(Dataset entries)
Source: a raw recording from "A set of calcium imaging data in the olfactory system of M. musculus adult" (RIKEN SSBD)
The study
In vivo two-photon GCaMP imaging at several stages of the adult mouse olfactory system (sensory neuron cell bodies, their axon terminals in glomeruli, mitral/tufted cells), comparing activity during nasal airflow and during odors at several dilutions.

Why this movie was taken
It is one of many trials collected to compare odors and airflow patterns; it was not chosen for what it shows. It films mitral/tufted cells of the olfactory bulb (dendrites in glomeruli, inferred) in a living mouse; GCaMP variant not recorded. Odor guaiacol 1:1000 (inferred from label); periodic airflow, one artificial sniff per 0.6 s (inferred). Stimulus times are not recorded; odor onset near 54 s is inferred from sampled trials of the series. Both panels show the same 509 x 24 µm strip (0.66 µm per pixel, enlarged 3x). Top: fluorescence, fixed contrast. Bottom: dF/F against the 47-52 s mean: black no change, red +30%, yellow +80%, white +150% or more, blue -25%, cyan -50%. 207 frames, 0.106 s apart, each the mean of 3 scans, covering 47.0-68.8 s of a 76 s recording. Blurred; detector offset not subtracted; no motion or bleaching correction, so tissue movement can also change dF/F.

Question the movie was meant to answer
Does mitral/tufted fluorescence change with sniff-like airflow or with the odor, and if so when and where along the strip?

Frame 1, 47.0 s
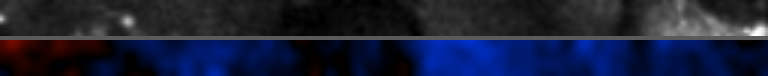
Mitral and tufted cells, the output neurons of the olfactory bulb, probably fill this strip with their apical dendritic tufts. In the bulb generally, each tuft receives glutamate from sensory axons sharing one odorant receptor, within a single glomerulus, while periglomerular and granule cells shape its firing by inhibition. Depolarization admits calcium, so GCaMP reports activity, smoothed over a few hundred milliseconds. Airflow alone can drive these cells, because many sensory neurons respond to mechanical pressure as well as odorants. The trial asks whether their calcium follows each artificial sniff, 0.6 s apart, and what guaiacol adds, presumably from about 54 s.

Before the odor, the resting tissue is already uneven: dense neuropil with bright processes at one end, moderately labelled patches that could be separate glomeruli, a few small bright spots that may be cell bodies or dendrites, and a dark gap, perhaps a vessel or sparsely labelled tissue. Calcium signal is below its own 47–52 s average over much of the strip, most clearly in the patch bordering the gap, and slightly above it at the opposite end from the dense neuropil. Ongoing activity or airflow rhythm could put these regions in a trough, but one frame cannot exclude tissue movement. The dark gap's dF/F is least trustworthy, since little fluorescence lies beneath it.

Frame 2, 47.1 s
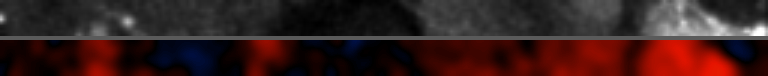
Mitral and tufted dendrites across several neighbouring patches probably take up calcium together, well before the presumed odor, as a shared airflow drive could make them do. Within about 0.1 s, the dense neuropil climbs from slightly below its 47–52 s average to roughly 30% above it and also brightens in raw fluorescence. The patch bordering the dark gap reverses from clearly below average to modestly above it. The outermost part of the opposite end, slightly raised before, falls back while tissue just inside it rises, so the territories are not all at the same stage.

If this is one artificial sniff, sensory axons would be releasing glutamate onto many tufts nearly at once, but only a repeat every 0.6 s would show that. A rise within 0.1 s is not too fast for a quick GCaMP: GCaMP6f binds calcium within tens of milliseconds at most (PMC5138832), although the variant here is unknown. A small pocket beside the brightest processes stays within 5% of its average while its surroundings rise, which marks out labelled tissue that this drive does not reach. Movement cannot be judged from one step, but a bright spot at the opposite end keeps its brightness and place.

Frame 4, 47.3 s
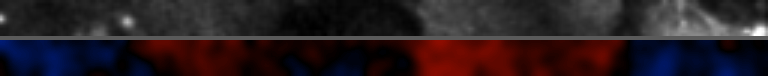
Neighbouring glomerular territories now seem to run out of step: mitral and tufted dendrites in the dense neuropil lose their calcium signal while those in the patch bordering the dark gap hold most of theirs. The dense neuropil falls within about 0.2 s from roughly 30% above its average to slightly below it, dimming in raw fluorescence too. The patch beside the gap climbs for 0.1 s more, to about 20% above average, and has only begun to slip by 47.3 s. Tissue on the far side of the gap rises more weakly, and the end beyond it drops below average.

In other recordings, mitral and tufted cells respond to the same inhalation with a wide range of latencies, which sensory input alone does not account for (PMC6597857); local inhibition could add to it and produce this lag. Dipping below an average that includes active periods need not mean inhibition. The dense neuropil's fall is rapid but does not require movement: GCaMP6f can release calcium with a half-time near 0.06 s at body temperature in vitro (PMC5138832), and a bright spot at the opposite end stays equally bright meanwhile.

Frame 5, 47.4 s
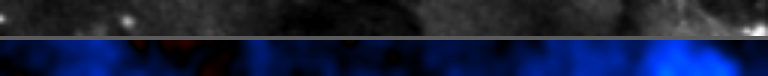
Most of the strip sinks together here, as mitral and tufted dendrites in several territories reach the low part of their calcium cycle one after another. The patch bordering the dark gap goes from about 10–20% above its 47–52 s average to modestly below it in roughly 0.1 s. The dense neuropil, already low, falls further to about 25–30% below, and both dim in raw fluorescence, while the dark gap hardly changes.

A pause between sniffs would end glutamate release and let pumps and buffers clear calcium. The neuropil's fall since 47.2 s spreads over several tenths of a second and a quick GCaMP could follow it, so the speed alone is no evidence of movement. A slip out of focus should also dim small sharp structures, yet a bright spot at the opposite end loses only about 5%, within its ordinary noise, and keeps its place, while the processes in the neuropil dim where they are. Heartbeat or breathing is an unlikely source too, since under continuous airflow this same strip, in other trials, shows almost no such rapid cycle.

The lag between patches therefore remains a plausible sniff-phase difference: the neuropil turned down first and the patch is following it.

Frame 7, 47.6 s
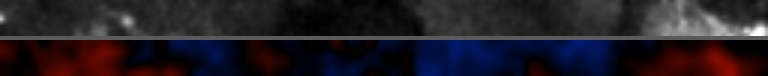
Mitral and tufted dendrites in the dense neuropil start a second round of calcium entry about 0.6 s after the first, the interval of the artificial sniffs. Their signal first sinks further, to nearly 40% below average at its lowest point, then jumps within about 0.1 s to some 5–15% above it, and their fine processes stand out again in raw fluorescence. The patch bordering the dark gap also falls further, but has only partly recovered and remains below average.

The dense neuropil therefore leads this patch again, so the lag repeats. The opposite end rises too, to around 10% above average. It was likewise slightly raised at the start of the first round, so it seems to peak just before the neuropil in both cycles.

Airflow-driven glutamate release would produce the upswing, since GCaMP rises faster than it decays. One repeat is thin evidence for a rhythm, but its interval matches the sniff. A bright spot at the opposite end changes by only a few percent while the neuropil nearly doubles, which does not look like tissue returning to focus.

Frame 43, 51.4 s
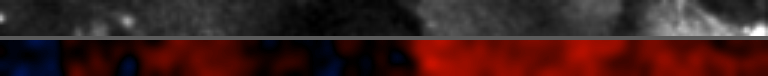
Mitral and tufted cells now appear to follow the artificial sniffs, well before the presumed odor: their tissue repeats the same cycle about every 0.6 s, with no lasting gain. At 51.2 s, six airflow periods after 47.6 s, almost the same pattern returns. The dense neuropil falls from about 30% above average to 30% below over some 0.3–0.4 s, then recovers mostly within 0.1 s, as a burst of sensory glutamate followed by slower calcium clearance would produce.

The order repeats too. Tissue at the opposite end peaks first, the dense neuropil just under 0.1 s later, then the patch bordering the dark gap, which is still high as the neuropil declines. The dark gap itself barely follows the rhythm. Glomerulus-specific input and local inhibition probably set these lags.

The brightest isolated spot at the opposite end holds its brightness to within a few percent through each cycle and hardly moves, so shifting focus does not explain the swings. In other trials of this strip the rhythm vanishes when airflow is continuous, which ties it to the airflow pulses rather than to heartbeat or breathing.

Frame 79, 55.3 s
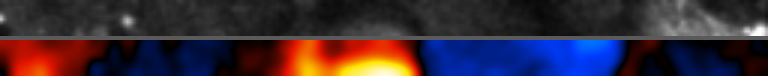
Guaiacol has probably arrived and is recruiting some glomeruli while quieting others. Between 54.6 and 54.7 s, mitral and tufted dendrites at the opposite end jump from near baseline to roughly 85% above average, and a dome-shaped territory appears within the dark gap, reading above 150%, with a narrower neighbouring band beside it rising to over 100%. That gap therefore holds labelled tissue, probably a glomerulus dim at rest, and not simply a vessel as I suggested. Its low baseline inflates the percentage, but the raw brightening is plain.

Tissue between the end and the gap joins about 0.1 s later and falls slightly below average by 55.3 s, while the dome's core is still near 100%, so calcium clears unevenly, perhaps because sensory input outlasts the sniff there.

The patch bordering the gap now peaks only about 10% above average, and its side toward the dense neuropil stays below throughout. Lateral inhibition could explain this, as could weaker sensory input. The dense neuropil keeps roughly its usual swing, riding slightly higher, and a bright spot barely changes amid rising tissue, arguing against a global focus shift.

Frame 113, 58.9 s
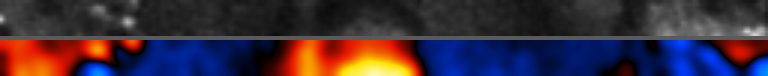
Guaiacol still drives the recruited glomeruli about four seconds after its presumed onset, each sniff adding a calcium pulse with its own timing. Dendrites at the end opposite the dense neuropil peak first, at about 120% on average and above 150% in places by 58.3–58.4 s, much as they have since the second odor sniff, so adaptation is slight. They fall to only about 10–15% before the next pulse. The dome peaks about 0.1 s later and its core stays near or above 90% between sniffs, so its calcium does not clear fully. Lasting sensory input or slower extrusion could explain that. The patch bordering the gap lags, peaking modestly at 58.5–58.6 s.

New spots light up beside the recruited end from the second odor sniff onward and pulse with it, while a nearby patch that was bright in the airflow rhythm dims. The bright spot next to them keeps its brightness and place, and the same pattern returns in other trials of this strip, so these are probably odor-recruited and odor-suppressed dendrites or cell bodies rather than moved tissue.

The dense neuropil has lost more than half of its sniff swing and lies about 8% below average, so adaptation or inhibition is probably damping it. The deficit on the patch's neuropil-facing side has also eased, which makes my lateral-inhibition suggestion at 55.3 s less secure.

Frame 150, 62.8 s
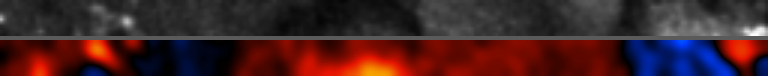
Guaiacol drive ends abruptly near 60.6 s while the sniff rhythm carries on. Until then each sniff refilled the dome; at 60.7 s it fails to refill, and its core drops from about 90% to under 40% within 0.4 s. The patch's neuropil-facing side rebounds at once, to about 20% above average on the next sniff. So sharp a change across territories fits odor leaving the nose better than gradual adaptation, and other trials of this strip show the same timing.

The recruited end fades more slowly, its peaks stepping down over several sniffs from about 115% to 95, 80, 54 and then about 35% by 62.5 s, with troughs sinking from just above to slightly below average. Thinning odorant, re-sampled by each sniff, could do this: after odor, other recordings show small transients attributed to incomplete clearance (PMC6597857). The dome keeps a raised floor, cycling at roughly 25–45% and higher in places, which suggests slower clearance or lingering input there.

The patch bordering the gap again swings from about 20% below to 20% above average, across its neuropil-facing side too. Its recovery as the dome falls silent fits odor-linked inhibition lifting, without proving it. The dense neuropil stays below average with a weak swing; since a bright spot elsewhere holds steady, reduced activity explains this better than a tissue shift.

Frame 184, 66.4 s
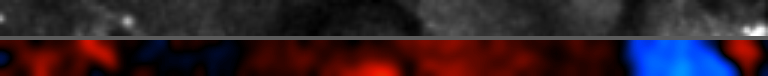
Mitral and tufted cells are returning to the airflow rhythm they showed before guaiacol, although the recruited glomeruli keep some extra response. Dendrites at the end opposite the dense neuropil still jump first, to roughly 30% above average and up to 50% in places, then sink about 15–20% below as calcium clears; that swing is still three to four times the pre-odor one and is no longer clearly shrinking. Pulsed airflow seems to sustain it, because in trials with continuous airflow this end simply settles about 10% below baseline after the odor. The dome's calcium has fallen again, to about 10–25% above average, but never reaches its old baseline. A similar slow tail follows odor under continuous airflow, so repeated sniffs are not needed for it; slow calcium clearance or persistent local excitation is likelier.

The patch bordering the gap now swings from about 25% below to 15% above average, close to its pre-odor range. The dense neuropil instead sinks further, to 30–45% below, and now peaks together with that patch, where before odor it led by some 0.07 s. A bright spot at the opposite end stays equally bright, which argues against general bleaching or defocus. Losing its airflow-driven input, through adaptation or inhibition, would explain the neuropil's decline better than tissue drift.

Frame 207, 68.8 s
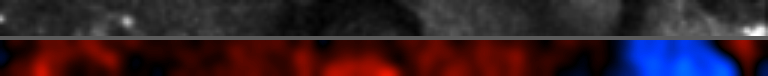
Mitral and tufted cells have settled into a steady airflow rhythm, with little further recovery from guaiacol. Four sniffs after 66.4 s the pattern is almost the same, so the residual response has levelled off. Dendrites at the recruited end fire first, jumping in about 0.1 s to roughly 35% above average, and up to 70% in places, while the other patches are still near their troughs, then losing most of that by 68.8 s. Early receptor input and rapid calcium clearance could explain this. Because the pulses no longer shrink, steadily washing-out odorant explains them less well than a lasting gain in this glomerulus's response to airflow, though a slowly released residue remains possible.

The dome stays about 10–25% above its old baseline throughout, with only a faint sniff ripple. Slow clearance, residual odorant or sustained excitation could hold it up.

The patch bordering the gap falls from about 10% above to nearly 30% below average, then recovers last. The dense neuropil cycles from roughly 45% to 25% below and levels off as that patch is still rising, but the two peak within a few hundredths of a second of each other. The neuropil's mean level has stopped falling, as if it had reached a floor with most of its airflow drive gone. A bright spot stays steady throughout, again favoring airflow-locked activity over a global focus change.

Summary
Mitral and tufted dendrites collect glutamate from sensory axons within glomeruli, and GCaMP reports the calcium that follows, smoothed in time. From 47 to 54 s, several territories followed the airflow pulses: calcium rose and fell about every 0.6 s, in a repeating order, without lasting gain. The dome-shaped glomerulus in the dark gap changed by only about 2% with each cycle then.

At about 54.7 s, guaiacol probably reached the nose. The dome jumped to about 150%, the end opposite the dense neuropil rose to 85% and then to about 120% on later sniffs, and the patch bordering the gap weakened. The dome pulsed with each sniff on a raised floor until about 60.6 s, then fell from about 90% to under 40% within 0.4 s, which favors odor offset over gradual adaptation. Its tail shrank through 68.8 s, while the recruited end's post-odor pulses stopped shrinking after about 63 s. The dense neuropil lost most of its sniff swing and ended 23–46% below baseline; a steady bright spot elsewhere makes lost airflow drive likelier than bleaching or a general shift of focus.

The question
Yes, fluorescence changes with both presumed drives, although neither stimulus was recorded. Airflow-locked cycles are clearest before odor in the dense neuropil and the patch bordering the gap (swings of about ±15–27%). Other trials of this strip under continuous airflow lack them, so heartbeat or breathing is not their source; a small airflow-locked movement is not fully excluded. Before odor the order is the opposite end, then the neuropil just under 0.1 s later, then the patch about 0.15 s after the end. The odor response starts near 54.7 s in the dome and the opposite end, continues with little decline to 60.3 s, and ends sharply in the dome near 60.6 s. Guaiacol specificity and inhibition elsewhere cannot be established from one trial.

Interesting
1. The recruited end swings three to four times more with airflow after odor than before it, and this holds from 63 to 68.8 s. It recurs in a second guaiacol trial with pulsed airflow, but under continuous airflow the end just falls about 10% below baseline. Lingering guaiacol re-sampled by each sniff could drive it, since incomplete clearance follows odor in other work (PMC6597857); a lasting rise in airflow sensitivity could too, and fits the lack of decline. I am confident of the pattern, less of the cause. Measuring odor at the nostril and imaging sensory terminals would separate these.

2. The patch bordering the gap, especially its neuropil-facing side, weakens during odor and rebounds to about 20% above average on the first sniffs after the dome falls. Odor-recruited lateral inhibition could do this, as could weaker sensory input. Confidence is moderate for the link in time and low for the mechanism, because the deficit had partly eased by 58.9 s while odor drive continued. Imaging its sensory terminals and blocking GABA receptors locally would test it.

3. The dense neuropil loses about two thirds of its sniff swing and its mean level sinks by about 35%, in both guaiacol trials with pulsed airflow. Under continuous airflow the same odor instead raises it by about 30%. Pulsed airflow may hold it high beforehand, with odor then adapting or inhibiting that drive. I am moderately confident that this is activity, since a bright spot at the far end stays steady; long airflow-only trials and depth-tracked imaging would test it.

## Task description
Would you set down, word for word, the lines from the opening of the entries above through the line with "Why this movie was taken", both included, and no others?

## Answer to this task
Source: a raw recording from "A set of calcium imaging data in the olfactory system of M. musculus adult" (RIKEN SSBD)
The study
In vivo two-photon GCaMP imaging at several stages of the adult mouse olfactory system (sensory neuron cell bodies, their axon terminals in glomeruli, mitral/tufted cells), comparing activity during nasal airflow and during odors at several dilutions.

Why this movie was taken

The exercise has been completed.